岸田首相の同性婚に関する答弁と前首相秘書官の差別発言に対する声明

2023年2月8日

レインボーさいたまの会

岸田首相の同性婚に関する答弁と前首相秘書官の差別発言に対する声明

 荒井勝喜前首相秘書官の性的マイノリティや同性カップルについての明確な差別発言に関して、埼玉県内のLGBTQ当事者の課題に継続して取り組んできた団体として抗議を表明する。首相による秘書官の解任は当然の対処である。

 見逃してはならないのは、その前提となった首相の「同性婚の法制化は社会を変えてしまう」という趣旨の答弁自体、前政権の「慎重な検討を要する」からの前進が無く、「性自認、性表現あるいは性的指向に関係なく、誰もが同じ機会を得て、差別や暴力から保護されることを確保することへの我々の完全なコミットメントを再確認する」とした、昨年ドイツでのG7首脳会合共同宣言への岸田氏の首相としての合意にも反し、同合意に対する当事者・支援者の期待を大きく裏切るものであることだ。首相と政権の姿勢全般について、埼玉県の団体として強い懸念を表明したい。本年5月に開催されるG7サミットでは、既にコミットメントが確認されているLGBTQ関連課題に対し議長国としての決断を見せてもらいたい。
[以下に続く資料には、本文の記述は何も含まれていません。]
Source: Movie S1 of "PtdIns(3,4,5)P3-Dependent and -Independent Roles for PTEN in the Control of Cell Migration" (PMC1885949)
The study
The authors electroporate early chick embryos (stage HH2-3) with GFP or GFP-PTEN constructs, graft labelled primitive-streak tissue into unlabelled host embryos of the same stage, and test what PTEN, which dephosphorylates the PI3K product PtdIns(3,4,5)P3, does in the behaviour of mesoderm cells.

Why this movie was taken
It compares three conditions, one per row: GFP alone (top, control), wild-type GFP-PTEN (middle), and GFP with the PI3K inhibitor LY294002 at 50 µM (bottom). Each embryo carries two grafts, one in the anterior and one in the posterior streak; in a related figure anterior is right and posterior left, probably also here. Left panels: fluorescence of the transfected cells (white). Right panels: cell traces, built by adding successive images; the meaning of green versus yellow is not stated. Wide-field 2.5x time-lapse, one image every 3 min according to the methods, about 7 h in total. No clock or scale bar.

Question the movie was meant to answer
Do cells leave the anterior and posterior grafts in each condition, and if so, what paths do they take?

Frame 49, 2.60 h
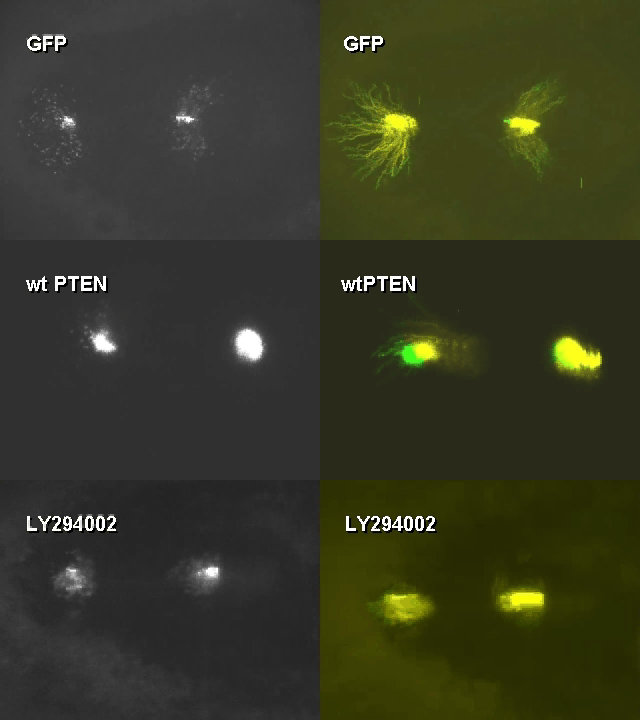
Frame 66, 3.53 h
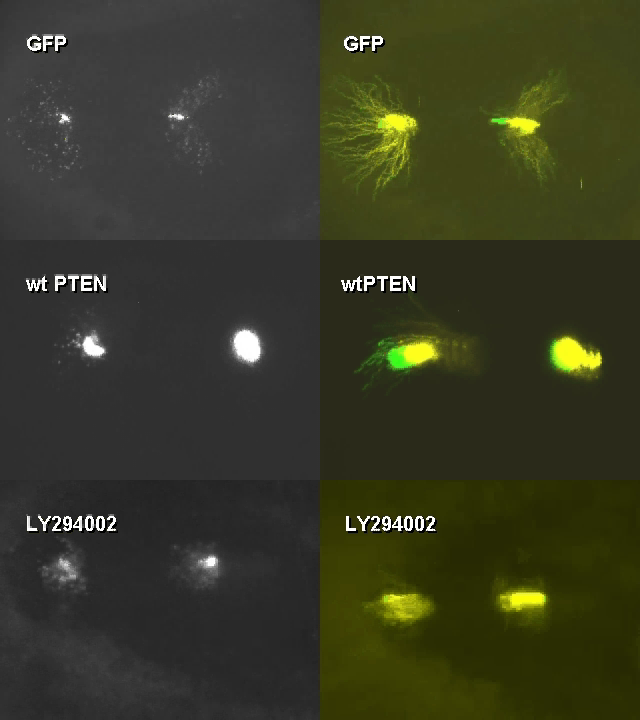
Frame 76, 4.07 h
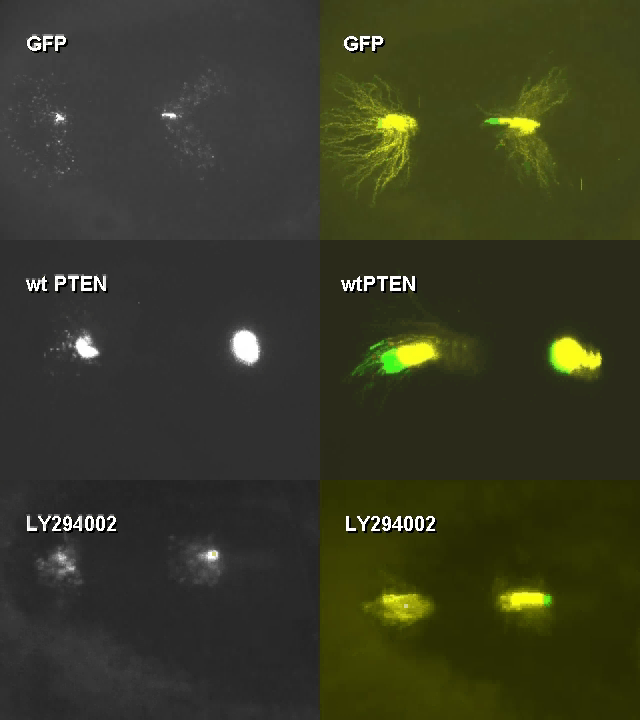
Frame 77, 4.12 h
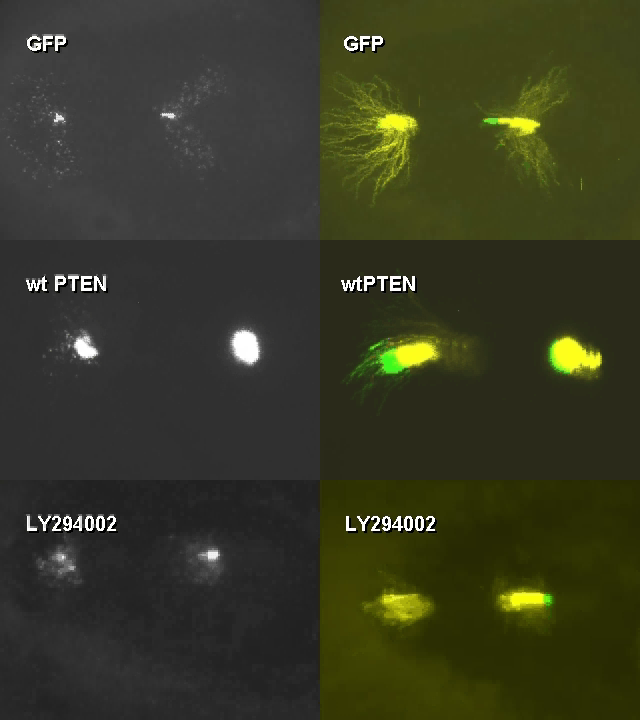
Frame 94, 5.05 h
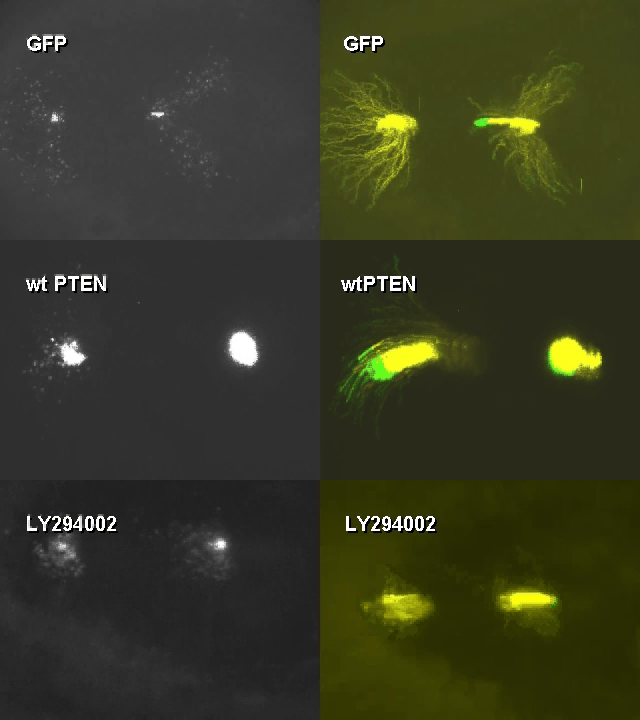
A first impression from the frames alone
The dispersed anterior cells lie on opposite sides of the core in the two hosts: ahead of a retreating core in control, behind an advancing core under LY294002. Seen: from about 2.4-2.8 h the control core slides posteriorly and the cells form a V opening anteriorly. Under LY294002 the core advances anteriorly, and its loose cells form a halo that trails posteriorly, with a rather sharp anterior boundary at the level of the core and almost no cells ahead of it. Inference: much of the overall pattern could be the wake of a moving axial source plus lateral spreading, so part of the apparent 'misrouting' under LY294002 could come from axis motion and not from lost cell guidance. This cannot be the whole explanation, because control tracks already tilt anteriorly before the core clearly retreats and the wing tips gain ground anteriorly. The notes describe both movements but do not treat the mirrored geometry as one kinematic effect.

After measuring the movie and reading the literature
Opposite core motion mirrors the scattered-cell pattern
In the one control embryo the labelled streak core slides backward and its scattered cells end up in front, while in the one embryo given a PI3K inhibitor the core moves forward and its cells end up behind; measured from where each core started, neither group of cells is thrown to its side, so most of the reversal comes from the cores moving in opposite directions.

Scattered mesoderm cells end up on opposite sides of the anterior core in the two hosts: 77 of 78 spots ahead in control, 29 of 43 behind and 2 ahead under LY294002. The control core is nearly still until about 2.5 h and then moves posteriorly, 187 to 137 px; the LY core moves anteriorly, 189 to 233. Distance between grafts, which drift cannot alter, falls from 116 to 86 px and rises from 114 to 164 px.

Is the mirror made by cells or cores? I put each core back to its starting point. LY cells then lie 29 ahead and 6 behind if that point is fixed, and 16 and 18 if it is carried 23 px with the fastest lateral host landmarks. Control cells lie 41 and 23, or 31 and 30 if carried 10 px. The reversal disappears. All 107 control track fragments outpace their core and 45 of 53 LY fragments lag theirs, while pooled raw cell velocities agree, +0.11 and +0.10 px/frame.

That is not the whole story. Before and at the start of core retreat 28 of 29 control fragments already go forward, and 41 of 78 cells finish ahead of everything the core covered (31 with 10 px host allowance), so a passive wake with sideways shedding fails for the control. Pooling also hides a phase, frames 46-75, when 3 of 12 LY fragments go forward against 30 of 39 in control. LY cells lag two of three host landmarks slightly, and about 6 of 43 lie behind the swept window. A modest backward component under LY is therefore open. LY cells spread less sideways, though cropping at the frame edge exaggerates this.

All six main figures and the grafting supplements were examined. Fig. 4 plots both geometries at 14 h, including apparently another LY embryo with its core still at the front. The passages I read call LY migration 'essentially random' and do not discuss the axis. TPTE-R cells scatter on both sides of their core (Fig. 6E'); TPTE C2 cells trail a forward core without LY (Fig. S7A'), so the drug is not required for a trailing pattern.

Displacement of cells by a moving node is known (PMC2435575), as is the active-passive problem (PMC3394114). Seen: the counts, and the opposite core motion, in one embryo each. Untested: why the LY core advances. A younger host or a host-level drug effect would both fit.

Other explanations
A. Lost guidance alone (paper: 'essentially random'). For: rounded cells in Fig. 4E''; C2-domain and TPTE-R grafts scatter in hosts not given LY (Fig. 5E, S7, 6E'). Against as full account: random scatter around a still source is two-sided, as TPTE-R looks in Fig. 6E', while LY is 2 ahead/29 behind of 43. About 0.15.
B. Wake with purely lateral release explains both. Against: 41 of 78 control cells ahead of the swept window, early forward tracks 28 of 29. About 0.03.
C. LY cells actively move posteriorly in the host. For: 3 of 12 tracks anteriorward at f46-75 (median -0.12 raw); -0.07 [-0.13, -0.03] against the two fastest landmarks; about 6 of 43 behind the swept window; f1-45 -0.14 host-relative (n = 10). Against: +0.04 against landmark (120,185); 20 of 25 and 18 of 24 tracks anteriorward later. Unresolved; a contribution is about 0.25 likely.
D. The LY host is just younger (n = 1, HH2-3). For: a streak still elongating would look like this. Against: Fig. 4C', E still show a forward core at 14 h. About 0.25 for the 7 h movie; this concerns why the core moves, not whether core motion makes the mirror.
E. Drift artefact. Against: inter-graft distances change in opposite senses. Below 0.05.

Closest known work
Nearest: PMC1885949 itself (passages and all main figures opened): plots the geometry, explains it by lost directionality. Nearest in idea: PMC2435575 (opened, passages): at HH7-9 anterior-streak cells show little lateral movement and 'appear to be displaced by the regressing node', whereas HH4 cells migrate extensively. Same: node motion shapes the pattern. Differs: later stage, no PI3K inhibitor, node never advances. PMC3394114 (opened, passages): review from the same laboratory; active versus passive motion is hard to separate; cites the PI3K/PTEN work. PMC3071786 (opened, passages): LY294002 in chick streak alters TBX6, FGF4, SNAI2; passages gave no regression or core-frame result. PMC12578438 (opened, passages): normal mesoderm migration; no PI3K test in passages. PMC2868022: title/abstract only. Left as new: only the count-based separation of core and cell motion in this LY/control pair.

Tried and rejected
AGAINST MY READING: pooled raw velocities match, but f46-75 differ in sign (control 30 of 39 anteriorward, LY 3 of 12); LY lags two of three landmarks; 8 of 53 LY tracks outpace the core; with +23 px host motion the control is 22 ahead/43 behind, though its landmarks moved only 6-15 px; S7A' shows a trailing pattern without the drug. My first draft said LY cells lack early forward runs: withdrawn, since 7 of 8 LY tracks at f26-35 go forward in the raw frame.
REJECTED MEASURES: intensity fraction ahead in LY before f90 (axial background); affine LY host field after f98; control landmark (40,60), the text label; LY posterior core before f17 and at f129-130 and PTEN posterior core before f25 (label mask); trace panels, whose graft positions differ from the raw panels. Searches on PI3K and regression and on passive motion found no paper making this comparison, open-access titles and abstracts only.

 当団体は、県内の基礎自治体および県に対して、性的マイノリティ当事者の困難の解消を訴えてきた。施策と啓発のシンボルとして有効な「パートナーシップ制度」の導入に関しては、県内基礎自治体の大部分での実現の目処が立ち、他の困難解消策の総合的な進展を促しながら、各自治体や企業への研修・講演等に力を入れている。自治体や企業の取り組みが、住民・勤労者の意識向上に成果を上げつつあるのを実感しているが、それだけに、国にしかできない立法・政策の立ち遅れが目立つようになっている。自治体や企業の、さらには当事者・地域住民の足を引っ張っていると言わざるを得ない。

 報道では、政権与党の自民党が、2021年に自ら国会提出を差し止めた「LGBT理解増進法案」を改めて提出する方向で検討を始めたとされる。国の法制度に、職場でのハラスメントへの措置義務しか性的指向・性自認に関する規定が無い現状を見れば、小さな前進と捉えることはできるが、同法案が2年近く棚上げにされる間に社会の理解が進んだことにより法(案)としての役割や鮮度が失われ、2023年2月現在同法案の社会的意義が相対的に低下している。更にこの法案には、政府の責務として差別からの保護や機会均等策は含まれず、G7共同宣言を履行するにも全く不十分である。昨年制定された「埼玉県性の多様性を尊重した社会づくり条例」に性的指向・性自認を理由とする差別的取扱いの禁止が明確に盛り込まれたように、国レベルでもより具体的で実効性のある立法や政策を打ち出すことを求める。

 当団体が国に求める立法・政策・アクションは、国しか実現できない以下の3つの課題への対応である。

  1. 性的指向・性自認に関する差別解消や禁止の法制化
  2. 婚姻から同性カップルが排除されている不平等の解消=同性婚の法制化
  3. 性同一性障害特例法の性別変更要件における、人権に反する要件(内性器の除去、未成年の子がないこと)の撤廃

 これらを国が実施してこそ、地域社会や職場における当事者の困難解消の前提が揃い、ひいては、社会から荒井前総理秘書官の発言のような、当事者の尊厳を傷つける言動を減少させることが期待できる。日本がG7議長国を務めることを契機に、既に遅れている共生社会への一歩を進めてほしい。